What to do: Set down the lines below exactly as they stand, please. Go from the first through the one containing "Why this movie was taken".

Extracted records:
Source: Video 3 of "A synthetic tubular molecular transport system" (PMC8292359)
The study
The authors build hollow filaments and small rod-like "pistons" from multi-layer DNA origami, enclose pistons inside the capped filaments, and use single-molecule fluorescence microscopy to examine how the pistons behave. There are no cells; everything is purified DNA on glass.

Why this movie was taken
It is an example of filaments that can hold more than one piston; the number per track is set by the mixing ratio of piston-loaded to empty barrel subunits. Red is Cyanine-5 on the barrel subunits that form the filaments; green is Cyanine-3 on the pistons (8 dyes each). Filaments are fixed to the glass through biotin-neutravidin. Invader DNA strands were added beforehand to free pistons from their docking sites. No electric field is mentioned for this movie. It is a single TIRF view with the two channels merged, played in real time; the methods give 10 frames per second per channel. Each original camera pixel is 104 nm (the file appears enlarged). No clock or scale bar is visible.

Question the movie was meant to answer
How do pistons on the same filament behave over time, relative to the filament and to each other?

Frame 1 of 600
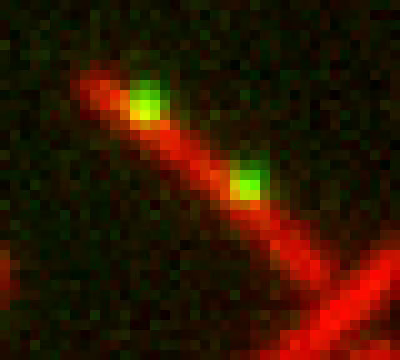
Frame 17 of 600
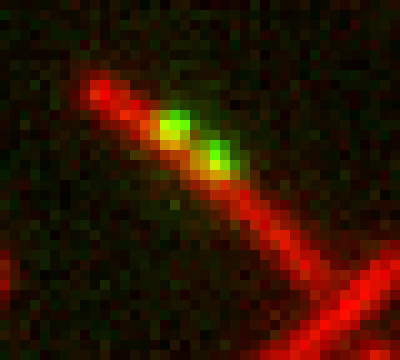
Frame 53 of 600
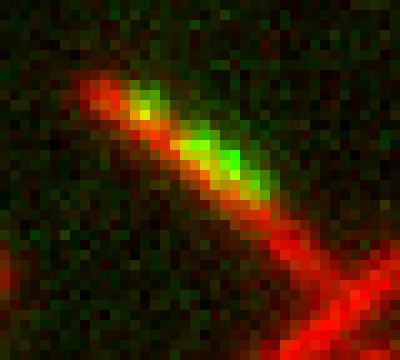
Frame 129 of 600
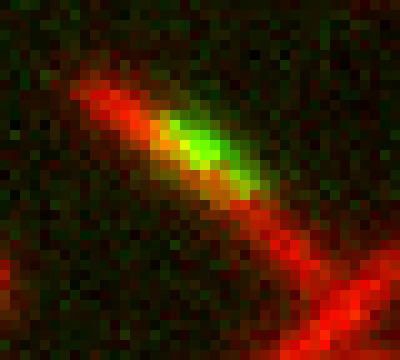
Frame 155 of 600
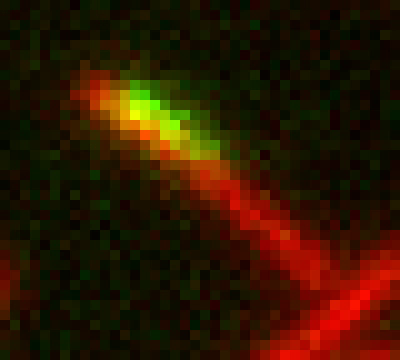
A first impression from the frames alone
The filament seems to bend slightly where the pistons are turned back. Frames: the notes call the filament straight. By eye, however, the Cyanine-5 ridge runs at a shallower angle from the free tip to about 2 µm and then more steeply to the neighbouring filament. The change is roughly ten degrees and recurs in separate frames (1, 120, 359, 599). It falls close to where pistons repeatedly stop (frames 205, 291, 445). Inference: a kinked or faulty barrel-barrel joint, or two filaments attached at an angle, could narrow or close the bore to a stiff rod. This would give the exclusion a structural cause visible in the barrel channel itself. The estimate is by eye on a coarse pixel grid, so it needs measurement.

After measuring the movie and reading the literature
Gently curved DNA tube, not a local kink
The DNA tube is slightly bent, but the bend is best described as a gentle arc along its measured length rather than a kink where the cargo turns back, and in another movie a piston travelled the whole length of a slightly more curved tube.

What could not be tested comes first: the movie cannot show why pistons stop or how wide the bore is there. That needs electron microscopy of the same filament, and a link between bends and turning points needs many filaments.

The first reader saw the filament change direction by about ten degrees near 2 um from its free tip, where pistons turn back, and proposed a faulty joint closing the bore.

The filament is not straight. The averaged Cy5 ridge bows by about 0.2 px rms around a line. Drift is at most 0.14 px, piston bleed-through 0.2-0.5%, and the crossing filament was modelled. The Cy3 piston path gives the same curvature (-0.070 +/- 0.012 against -0.078 +/- 0.002 per um).

The bend is not concentrated at the turning point. An arc of radius about 13 um fits better than a kink at 1.92 um (core rms 2.40 against 5.01) or the best single kink, at 1.23 um (3.16). An injected 10-degree kink was recovered. Against this reading, a two-kink fit is marginally better than the arc and puts one kink at 1.88 um. Five synthetic arcs gave an inner kink at 1.82-2.30 um, so this position proves little, but a kink of a few degrees remains possible.

The limit is real: no peak passes 1.93 um in 600 frames, and 0 of 36 linked tracks span it, while 4-7 span each tested site in the curved interior (overlapping pistons can swap identity).

Other movies: 3 of 3 measured filaments have curved paths, and 2 of 3 are traversed. In Movie 4 one piston covers about 2.9 um along an arc of radius 11 um, slightly tighter than here; in Movie 5 about 1.2 um. Movie 2 does not help: its filament is more curved (R 6.5 um), but no linked track spans 0.9 um and one spans 1.2 um. Movie 4's favourite dwell at 1.8-1.9 um is also not far from its best single-kink position (1.6 um), although the arc fits better there. These are weak hints that bends may slow pistons.

The idea is the authors' own: roadblocks from 'slightly angled connections' and head-to-head constrictions, with TEM examples. They do not report this filament's shape. Searches found nothing closer.

Verdict: an ordinary, distributed bend that is not shown to stop pistons. A faulty joint without visible bend is my preferred, untested cause.

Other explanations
(a) One kink of about 10 deg at about 2 um closes the bore (about 3%). For: a bend exists. Against: core rms 5.01 against 2.40 for the arc; an injected 10 deg kink is recovered.
(b) Two or more shallow kinks, one near 1.9 um that narrows the bore (about 15%). For: marginally better fit (3.20 against 3.28); weak hints in Movies 2 and 4 that pistons slow near bends. Against: pure arcs give an inner kink at 1.82-2.30 um; the outer fitted kink is larger (-5.6 deg at 0.74 um), yet 4 of 36 tracks span it.
(c) The bend is an artefact of bleed-through, drift or the crossing filament (about 2%). Against: all measured or modelled, and Cy3 curves equally.
These three and the best explanation are probabilities for the bend. For the cause of the limit, untested: (d) a faulty joint without visible bend, such as a head-to-head constriction, or a cap-to-cap contact (about 60%). For: the source reports head-to-head constrictions and shows them in TEM. Against cap-to-cap: the Cy5 dip is about 0.35 um beyond the limit, and a similar minimum at about 1.17 um lies inside the range pistons use. (e) A stuck bleached or unlabelled piston (low, untestable).

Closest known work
PMC8292359 (source, opened): the same idea, angled joints and kinks as roadblocks, with TEM examples; it does not measure the bend of a fluorescent filament against piston turning points. What is left as new is only a curvature measurement on this filament, which came out against a local kink. PMC8429550 (commentary, opened): nothing on bends. PMC4980458 (search abstract only, not opened): origami rotaxanes on axles up to 355 nm, ring on axle. Five searches showed no paper relating tube bend to piston exclusion.

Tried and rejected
Bleed-through, drift and the crossing filament as causes of the bend. Localised kink at 1.9-2.1 um. The two-kink position as evidence. Movie 4 red ridge: unusable because of overlapping filaments, replaced by piston localisations. My first statement that Movie 2 pistons pass most of a stronger curve: withdrawn, since linked tracks do not show it (0 span 0.9 um, 1 spans 1.2 um). Exact registration along the axis could not be established. Movie 6 opened but not measured.

Solved problem:
Source: Video 3 of "A synthetic tubular molecular transport system" (PMC8292359)
The study
The authors build hollow filaments and small rod-like "pistons" from multi-layer DNA origami, enclose pistons inside the capped filaments, and use single-molecule fluorescence microscopy to examine how the pistons behave. There are no cells; everything is purified DNA on glass.

Why this movie was taken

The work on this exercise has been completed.